Try it: The records below are to be repeated exactly, minus any pictures.

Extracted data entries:
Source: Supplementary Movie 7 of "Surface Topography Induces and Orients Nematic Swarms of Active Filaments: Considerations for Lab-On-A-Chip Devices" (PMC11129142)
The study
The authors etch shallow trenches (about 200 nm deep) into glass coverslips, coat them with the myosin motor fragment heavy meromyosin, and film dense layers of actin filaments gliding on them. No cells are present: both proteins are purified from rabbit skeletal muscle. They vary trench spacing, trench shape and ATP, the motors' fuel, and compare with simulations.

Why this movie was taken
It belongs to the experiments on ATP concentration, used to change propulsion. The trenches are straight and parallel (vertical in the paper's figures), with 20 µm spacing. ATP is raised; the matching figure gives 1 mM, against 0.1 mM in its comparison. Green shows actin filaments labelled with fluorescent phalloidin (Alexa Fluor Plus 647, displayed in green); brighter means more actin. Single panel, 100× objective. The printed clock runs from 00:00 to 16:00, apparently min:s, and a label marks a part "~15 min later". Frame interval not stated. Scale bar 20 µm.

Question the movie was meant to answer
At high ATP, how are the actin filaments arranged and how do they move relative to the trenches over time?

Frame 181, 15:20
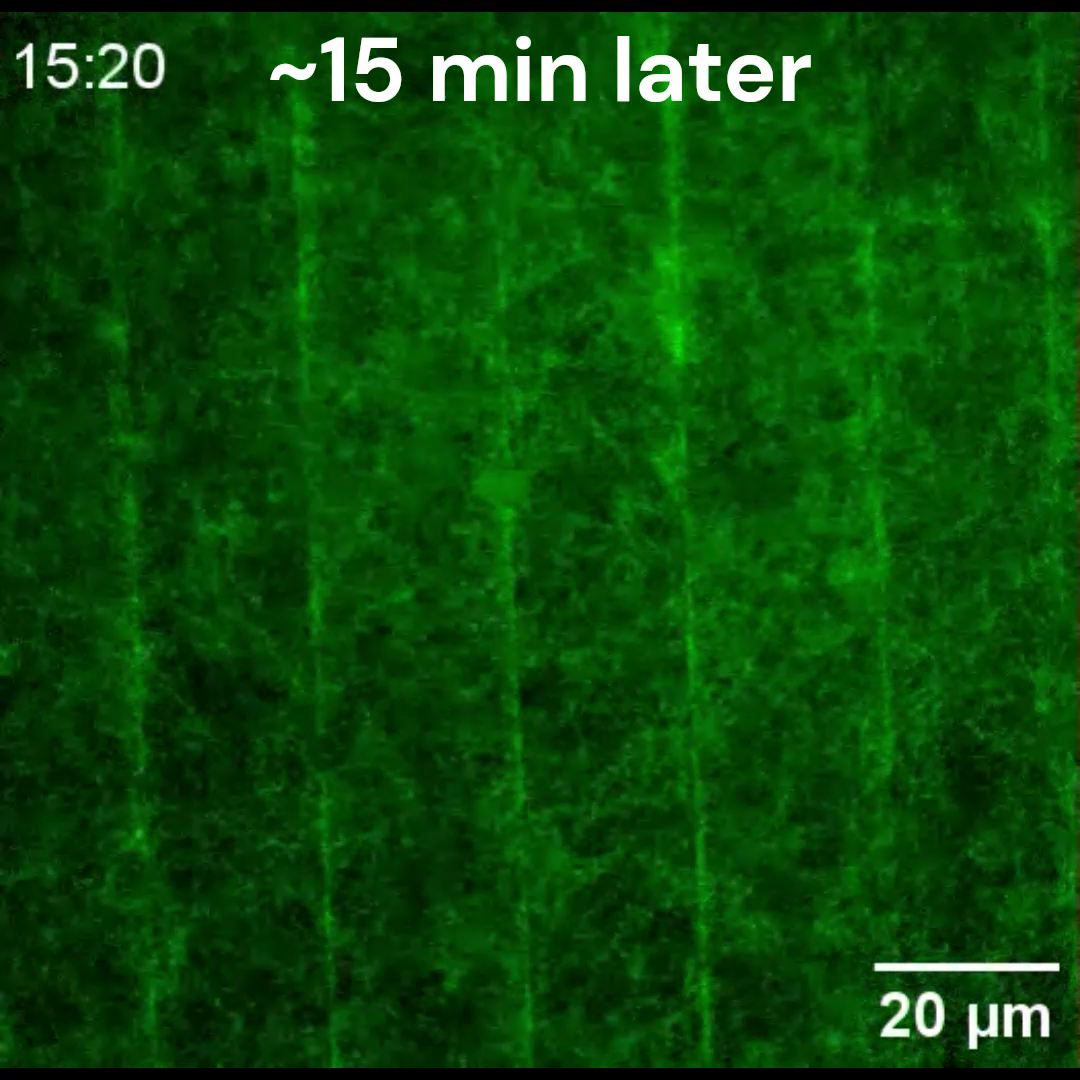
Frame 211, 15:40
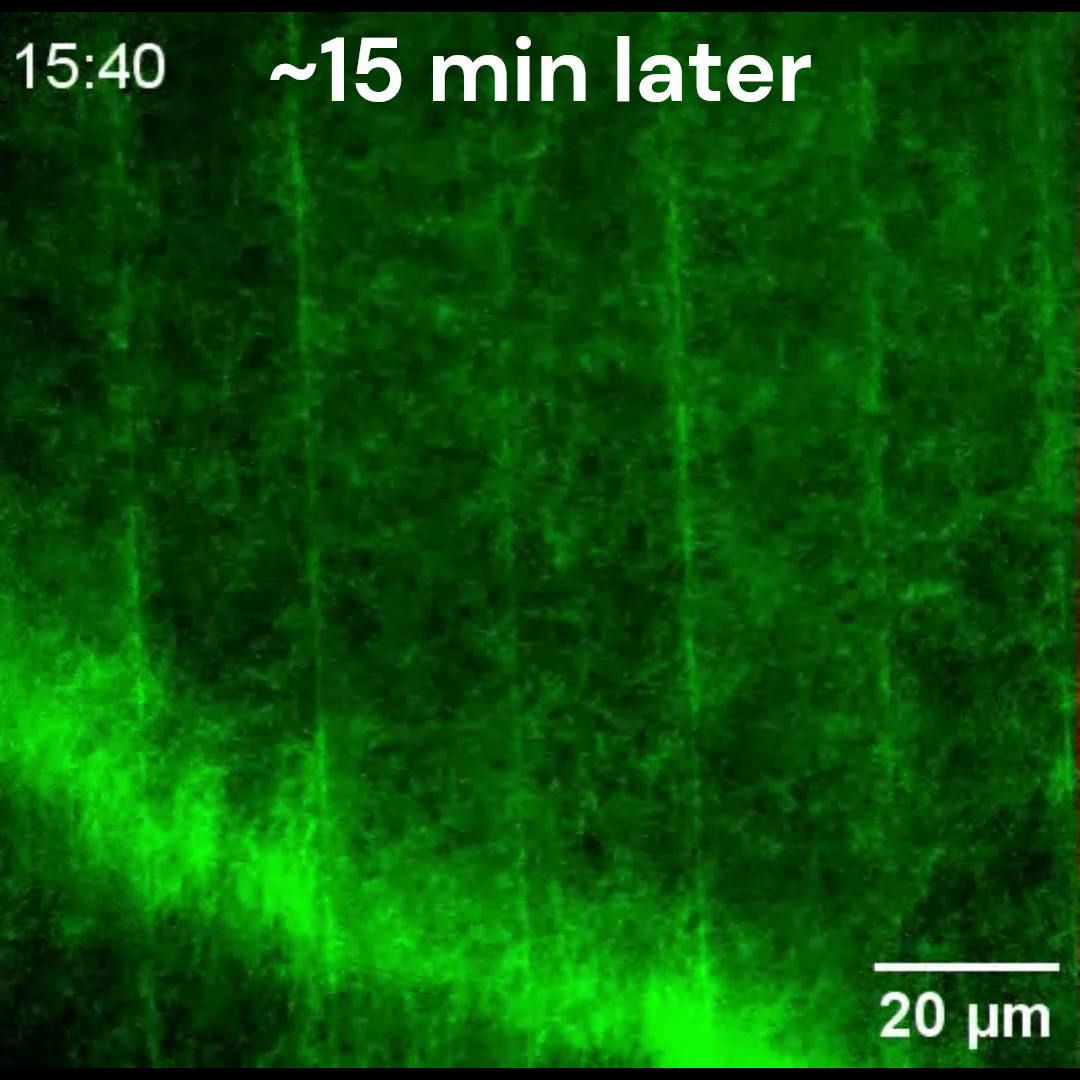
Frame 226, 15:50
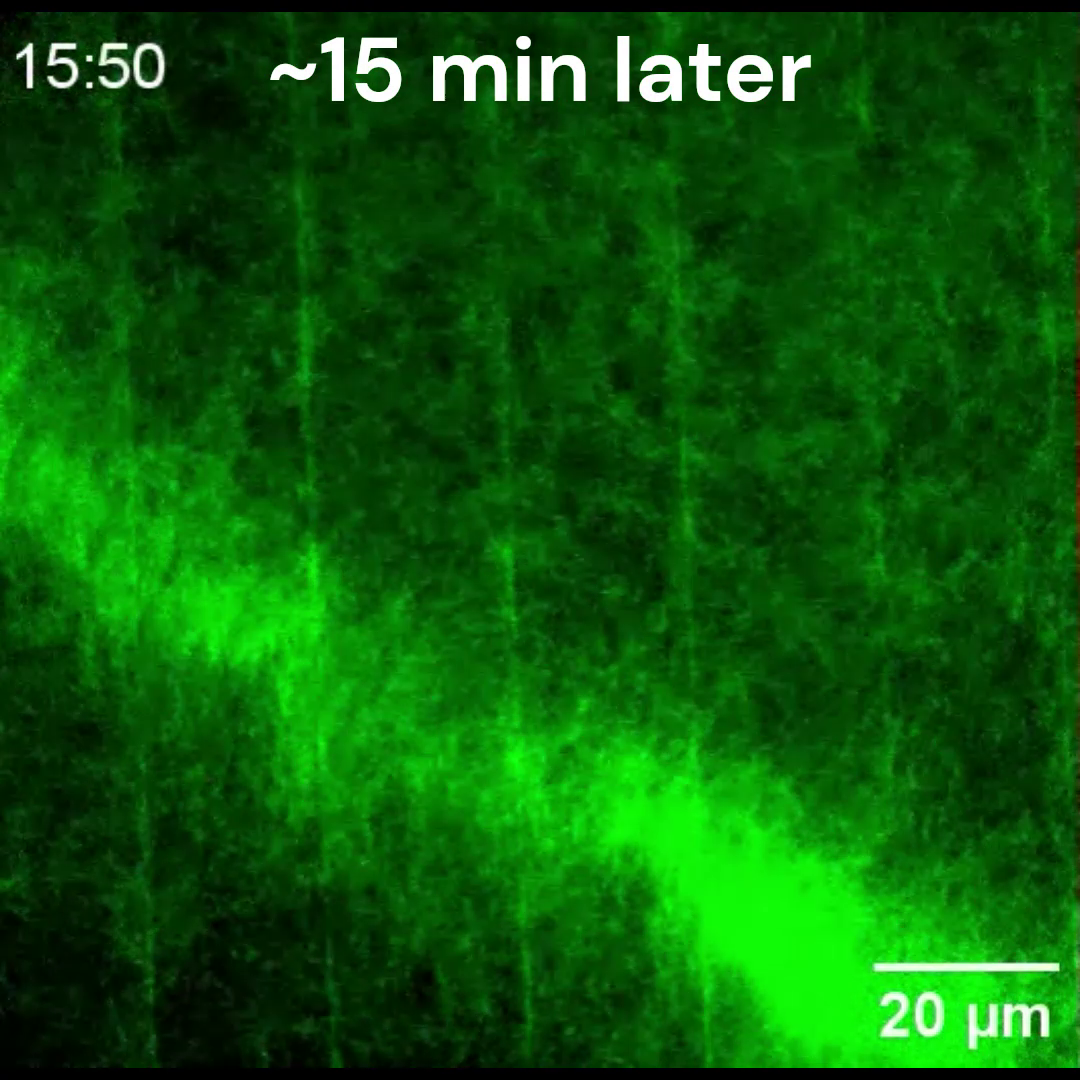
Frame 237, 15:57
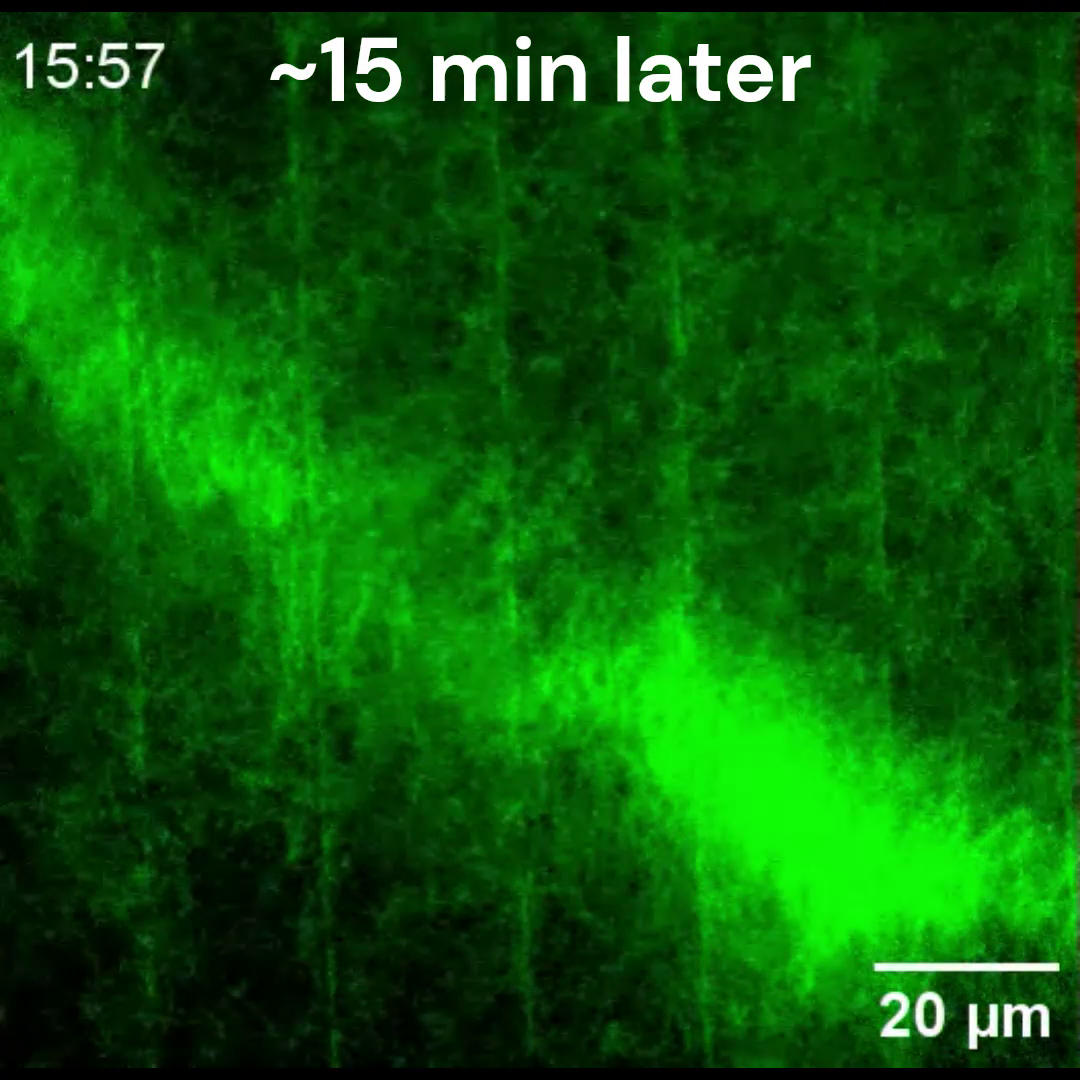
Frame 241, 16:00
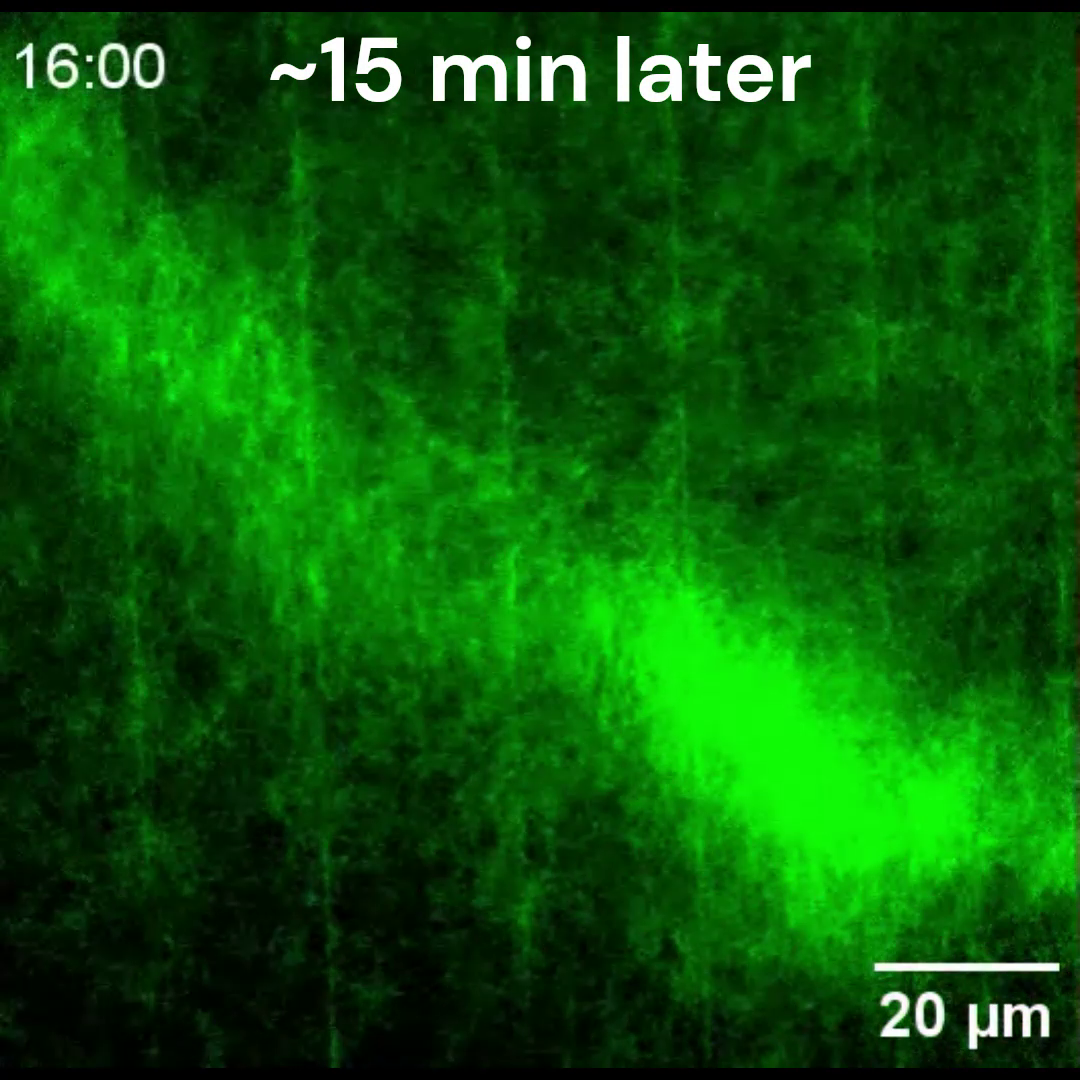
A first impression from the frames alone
Dense actin travels as one oblique packet along the trenches while ignoring their confinement. Seen: about 15 min in, a saturated band spanning several trenches and ridges enters and advances at roughly 2-3 µm/s. Its internal streaks are lengthwise and its step and shoulder stay on the second and fourth walls, although the band itself slants strongly across that axis. Known: polar waves form in dense actomyosin assays. Inference: the trenches fix the heading but not the lateral extent, so filament direction and front normal are decoupled. That differs from the early state, when density followed the trenches.

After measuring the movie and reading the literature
Slanted actin wave crosses trenches, filaments less slanted
In one movie at high fuel, a dense wave of actin filaments sweeps across many shallow trenches at 2–3 µm/s with a front that slants more and more, while its filament streaks stay closer to the trench direction than the front's own perpendicular, mostly at the rear; whether the trenches cause this is untested.

What cannot be tested comes first: there is one packet, and no plain-glass, motor-dead or tracer control at 1 mM ATP. The cause of any alignment is therefore inferred.

About 15 minutes into the assay a bright actin packet enters at lower left and sweeps upward. It is not drift: walls stay within a pixel to about frame 226. The front moves along the trench at 2.8–2.9 µm/s on the left and about 2.0 on the right. It is unbroken across the walls, and the early excess of actin in the trenches is gone; the densest strip is now a ridge. This the authors report: Section 3.4 and Figure 6B describe flocks uncorrelated with the etched features.

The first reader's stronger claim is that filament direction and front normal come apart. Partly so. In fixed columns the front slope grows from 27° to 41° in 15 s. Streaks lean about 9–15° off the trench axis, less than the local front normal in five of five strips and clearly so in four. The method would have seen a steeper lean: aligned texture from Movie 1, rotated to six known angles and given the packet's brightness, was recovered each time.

Solved problem:
Source: Supplementary Movie 7 of "Surface Topography Induces and Orients Nematic Swarms of Active Filaments: Considerations for Lab-On-A-Chip Devices" (PMC11129142)
The study
The authors etch shallow trenches (about 200 nm deep) into glass coverslips, coat them with the myosin motor fragment heavy meromyosin, and film dense layers of actin filaments gliding on them. No cells are present: both proteins are purified from rabbit skeletal muscle. They vary trench spacing, trench shape and ATP, the motors' fuel, and compare with simulations.

Why this movie was taken
It belongs to the experiments on ATP concentration, used to change propulsion. The trenches are straight and parallel (vertical in the paper's figures), with 20 µm spacing. ATP is raised; the matching figure gives 1 mM, against 0.1 mM in its comparison. Green shows actin filaments labelled with fluorescent phalloidin (Alexa Fluor Plus 647, displayed in green); brighter means more actin. Single panel, 100× objective. The printed clock runs from 00:00 to 16:00, apparently min:s, and a label marks a part "~15 min later". Frame interval not stated. Scale bar 20 µm.

Question the movie was meant to answer
At high ATP, how are the actin filaments arranged and how do they move relative to the trenches over time?

Frame 181, 15:20
Frame 211, 15:40
Frame 226, 15:50
Frame 237, 15:57
Frame 241, 16:00
A first impression from the frames alone
Dense actin travels as one oblique packet along the trenches while ignoring their confinement. Seen: about 15 min in, a saturated band spanning several trenches and ridges enters and advances at roughly 2-3 µm/s. Its internal streaks are lengthwise and its step and shoulder stay on the second and fourth walls, although the band itself slants strongly across that axis. Known: polar waves form in dense actomyosin assays. Inference: the trenches fix the heading but not the lateral extent, so filament direction and front normal are decoupled. That differs from the early state, when density followed the trenches.

After measuring the movie and reading the literature
Slanted actin wave crosses trenches, filaments less slanted
In one movie at high fuel, a dense wave of actin filaments sweeps across many shallow trenches at 2–3 µm/s with a front that slants more and more, while its filament streaks stay closer to the trench direction than the front's own perpendicular, mostly at the rear; whether the trenches cause this is untested.

What cannot be tested comes first: there is one packet, and no plain-glass, motor-dead or tracer control at 1 mM ATP. The cause of any alignment is therefore inferred.

About 15 minutes into the assay a bright actin packet enters at lower left and sweeps upward. It is not drift: walls stay within a pixel to about frame 226. The front moves along the trench at 2.8–2.9 µm/s on the left and about 2.0 on the right. It is unbroken across the walls, and the early excess of actin in the trenches is gone; the densest strip is now a ridge. This the authors report: Section 3.4 and Figure 6B describe flocks uncorrelated with the etched features.

The first reader's stronger claim is that filament direction and front normal come apart. Partly so. In fixed columns the front slope grows from 27° to 41° in 15 s. Streaks lean about 9–15° off the trench axis, less than the local front normal in five of five strips and clearly so in four. The method would have seen a steeper lean: aligned texture from Movie 1, rotated to six known angles and given the packet's brightness, was recovered each time.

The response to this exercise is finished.